Grammar Guide

English, Spanish, French, Latin, German, Ancient Greek

Appendix E: Unusual Grammatical Features

Some grammatical features exist in only one or two of our six languages. This appendix catalogues these curiosities.


Features Unique to One Language

English

Do-Support

English alone uses “do” as a grammatical auxiliary for questions and negatives:

Function English Other Languages
Question Did you see him? Inversion or particles
Negative I did not see him. Simple negation
Emphasis I DID see him. Particles or stress

No other Indo-European language developed this system.

Progressive Aspect (Fully Grammaticalised)

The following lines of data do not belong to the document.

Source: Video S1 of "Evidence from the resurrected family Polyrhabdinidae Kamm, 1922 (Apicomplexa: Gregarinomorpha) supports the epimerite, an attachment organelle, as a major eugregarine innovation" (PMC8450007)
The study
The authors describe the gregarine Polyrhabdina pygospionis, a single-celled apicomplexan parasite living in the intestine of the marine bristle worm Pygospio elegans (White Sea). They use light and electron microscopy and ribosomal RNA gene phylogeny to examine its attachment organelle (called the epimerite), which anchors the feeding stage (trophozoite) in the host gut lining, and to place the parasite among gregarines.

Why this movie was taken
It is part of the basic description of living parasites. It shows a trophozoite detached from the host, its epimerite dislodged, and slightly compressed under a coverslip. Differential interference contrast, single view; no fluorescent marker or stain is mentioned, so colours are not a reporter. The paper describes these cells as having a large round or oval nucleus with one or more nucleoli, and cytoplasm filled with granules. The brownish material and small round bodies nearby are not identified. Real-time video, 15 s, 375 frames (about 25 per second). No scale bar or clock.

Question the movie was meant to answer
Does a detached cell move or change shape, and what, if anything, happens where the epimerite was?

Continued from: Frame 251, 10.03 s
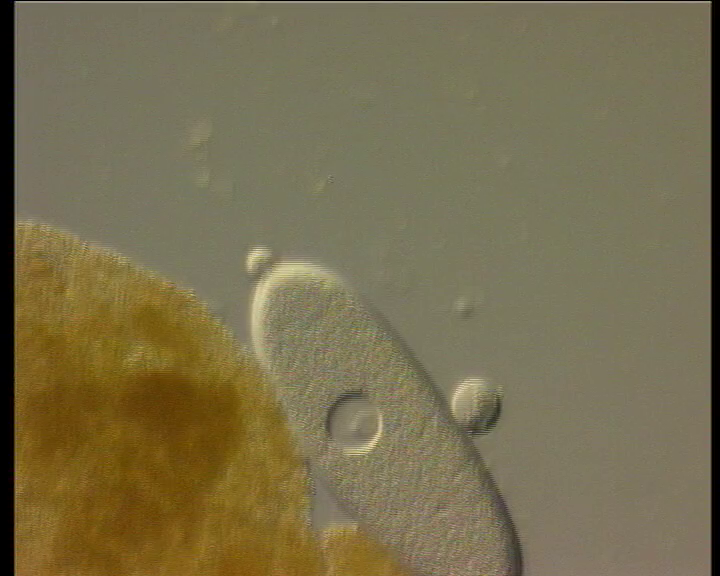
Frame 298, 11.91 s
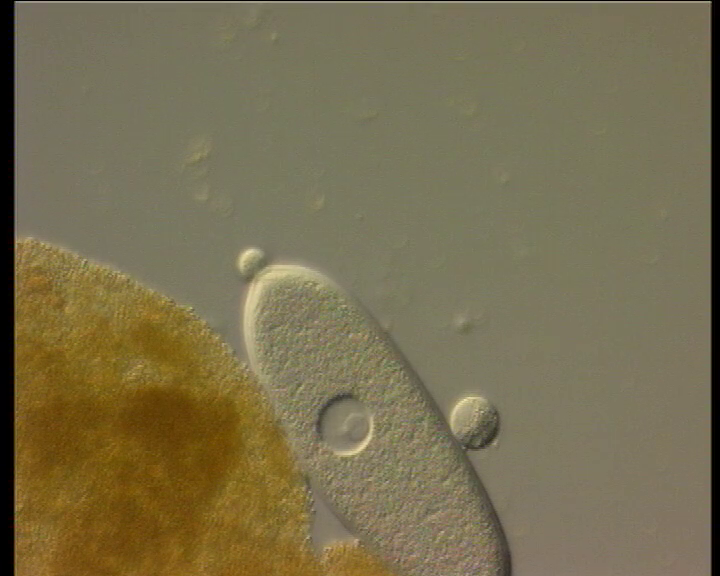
The trophozoite is still gliding, but it is losing speed. Once the shared drift is removed, nucleus, front and knob advance together by about 4% of body length in 1.9 s. Roughly two-thirds of that gain comes in the first second, so the pace falls to perhaps a quarter of the initial rate. The visible body stays straight and hardly turns any more. Friction against the mass, weaker adhesion or a tiring surface motor could each explain the slowing.

The faint particle on the free flank now runs forward the whole time, from behind the small round body, past it and on toward the front, at about a quarter of a body length per second. That is about four times the cell's best gliding speed, and it hugs the pellicle throughout. It may be a swimming bacterium or a particle carried on the pellicle; if carried, the surface is transporting material forward while the cell slows. The small round body stays put.

The knob remains joined at the presumed epimerite site without leakage. With focus steady, its tip still moves outward from the cap by about 0.3% of body length, so it is slowly swelling. The nucleolus is simply clearer now that the motion smear has gone.

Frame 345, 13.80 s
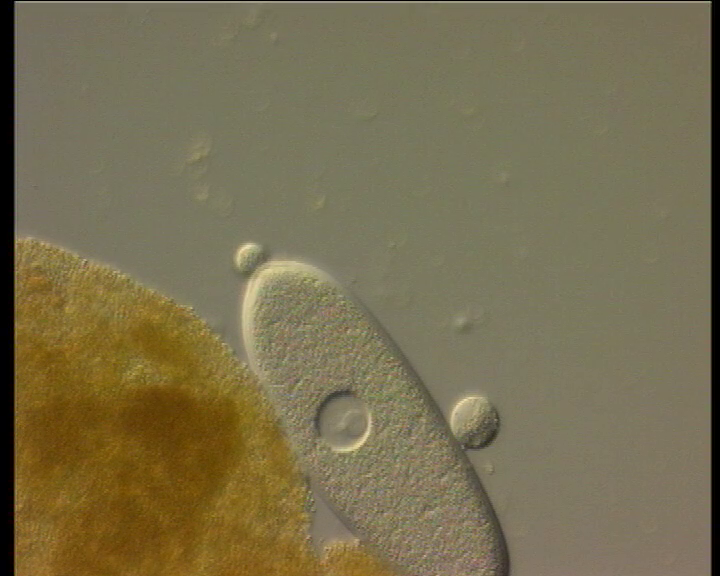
The trophozoite has nearly stopped gliding. Nucleus, front and knob advance together by only about 1% of body length in 1.9 s, most of it before about 12.8 s. The mass and the small round body stay put, so this is a true slowing of the cell. No bend, constriction or wider body accompanies it. Lost traction, friction against the mass or a failing motor all remain possible, and so does an ordinary pause: in Gregarina, gliding is usually discontinuous with multiple stops (PMC3849649).

The pellicle still carries traffic. The forward-running particle reaches the front shoulder by about 12.9 s, and from about 13.0 s a second faint particle leaves the rear of the free flank and takes the same path forward, speeding up as it goes. Two particles on one route suggest transport along the pellicle, though bacteria remain possible. Farther off the surface, a speck behind the small round body and another beyond the front shoulder drift slowly rearward. Such opposite movement could mean a slipping surface motor with counterflow outside it.

The knob stays joined at the presumed epimerite site and its tip moves outward by another 0.3–0.4% of body length, although the cell has almost stalled. It therefore swells independently of gliding, without visible detachment or leakage.

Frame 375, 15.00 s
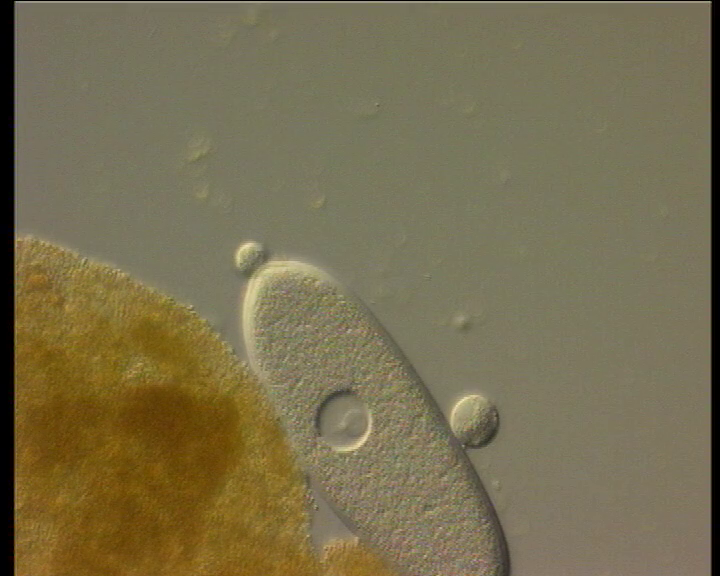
The trophozoite has stopped gliding forward. Over these 1.2 s its nucleus and front gain nothing; in the last half second the mass, small round body and distant specks shift slightly together while the cell holds its place, so it ends about 0.3% of body length farther back against them. The visible body stays straight and unconstricted.

The free flank is still active. A second faint particle runs forward along the pellicle, past the small round body toward the level of the nucleus, at about a quarter of a body length per second, the same speed as the first one. Just outside, the speck behind the round body slides rearward by about 3–4% of body length, while distant specks show no general current. If surface material carries the particles, the pellicle's motor may still be running without useful traction, which would favour slippage or blockage over motor failure. Local flow or bacteria remain possible.

The knob stays joined at the presumed epimerite site and still edges outward from the cap. Compared with the small tuft at the start, its tip now projects about 3% of body length farther, while the round body beside the flank has kept its apparent size, so focus alone does not explain the change. It is probably a bleb of cytoplasm swelling where the epimerite was lost. No granules visibly escape. A detached cell can thus glide rigidly for about 12 s, and its front bulges without bursting.

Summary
The trophozoite is a single cell with a stiff pellicle, normally anchored in the gut lining by its epimerite. Freed from the host, it glides with the former attachment end leading. It gains about 60% of its body length on the brownish mass over 15 s, while nucleus and granules travel with the body and no peristaltic wave appears. This suggests force made at the pellicle, as by actin and myosin in other apicomplexans, though no motor is visible.

The pace is about 6–7% of body length per second until about 5 s, and stage movements do not interrupt it. The axis turns about 13° away from the mass in all, more than half of it in the first 3.5 s, probably as the flank pivots there. The cell then slows smoothly until it nearly stops after about 12.8 s. Friction, lost traction, a failing motor or an ordinary pause could each explain this; Gregarina glides with multiple stops (PMC3849649).

At the epimerite site, a small tuft at 0.00 s becomes a discrete knob by 5.78 s and a larger, round, finely granular body on a narrow junction at 15.00 s. Its tip moves out steadily, by about 3% of body length in all.

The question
The movie answers both parts for one cell. A detached cell can move: nucleus and front advance together past the mass between 0.00, 5.78 and 9.75 s, and not at all from 13.80 to 15.00 s. It shows no clear change in overall body shape. A lengthening of up to about 3% by 9.75 s cannot be excluded, because turning alters the shading of its ends, and the rear leaves view after about 10 s.

At the epimerite site, a slowly swelling bleb appears, probably cytoplasm pushing out where the epimerite was lost. It keeps growing at steady focus after the cell stalls, while the small round body keeps its apparent size throughout, so focus alone does not explain it. In another polychaete gregarine, Ancora sagittata, a small drop of cytoplasm appears at the front of dislodged trophozoites, and detached cells glide (PMC5452951). A swelling remnant or adhering host material remains possible. No granules escape freely, so the front stays apparently closed. Only one compressed cell was filmed.

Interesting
1. The bleb may be a controlled, membrane-bound outflow at the torn attachment site. In Ancora the attachment organelle is covered by a single plasma membrane, without the inner membrane complex (PMC5452951), so this may be the weak spot where compression pushes cytoplasm out. Confidence is high for growth, low for its content and cause. A membrane dye, a viability dye and imaging over minutes with and without compression would show whether it seals, pinches off or bursts.

2. The small round body beside the flank is finely granular, like the late knob. It could be a droplet shed earlier by this or another trophozoite, or a host cell. Confidence is low. Filming from the moment of detachment, then staining for DNA and amylopectin, would distinguish these.

3. Particles move along the free flank in both directions. One hugging the rear flank slips backward in the first 1.4 s, while the cell glides. From about 9 s one, and from about 13 s another, run forward along the pellicle at about a quarter of a body length per second, even after the cell has stalled, while specks farther out drift rearward. The pellicle may transport surface material independently of traction. Confidence is moderate for the movement, low for the cause, because bacteria or local flow are possible. Coating cells with beads, with and without actin or myosin inhibitors, would test it.

While other languages can express ongoing action, only English has a fully systematic progressive:

Simple Progressive
I write I am writing
I wrote I was writing
I will write I will be writing
I have written I have been writing

Other languages use simple forms where English uses progressive, or use periphrases (estar + gerund in Spanish, but less systematically).

Tag Questions

Statement Tag
You’re coming, aren’t you?
She didn’t go, did she?
He can swim, can’t he?

The tag reverses polarity and matches the auxiliary. This complex system is unique to English.


Spanish

Personal a

Spanish marks human/animate direct objects with the preposition a:

Object Without a With a
Inanimate Veo el libro.
Human Veo a Juan.
Personified animal Busco a mi perro.

No other Romance language has this rule so systematically.

Two Verbs “To Be”: Ser and Estar

Use Ser Estar
Essential quality Es alto. (He is tall — by nature)
Temporary state Está enfermo. (He is ill — currently)
Identity Es médico.
Location Está en casa.

Portuguese shares this distinction; Italian and French do not.

Inverted Punctuation

Spanish alone uses inverted question and exclamation marks at the beginning of sentences:

This allows readers to know the sentence type from the start.


French

Partitive Article

French has a special article for uncountable nouns:

Type Article Example
Definite le/la J’aime le pain. (I like bread — in general)
Indefinite un/une Je veux un pain. (I want a loaf)
Partitive du/de la Je veux du pain. (I want some bread)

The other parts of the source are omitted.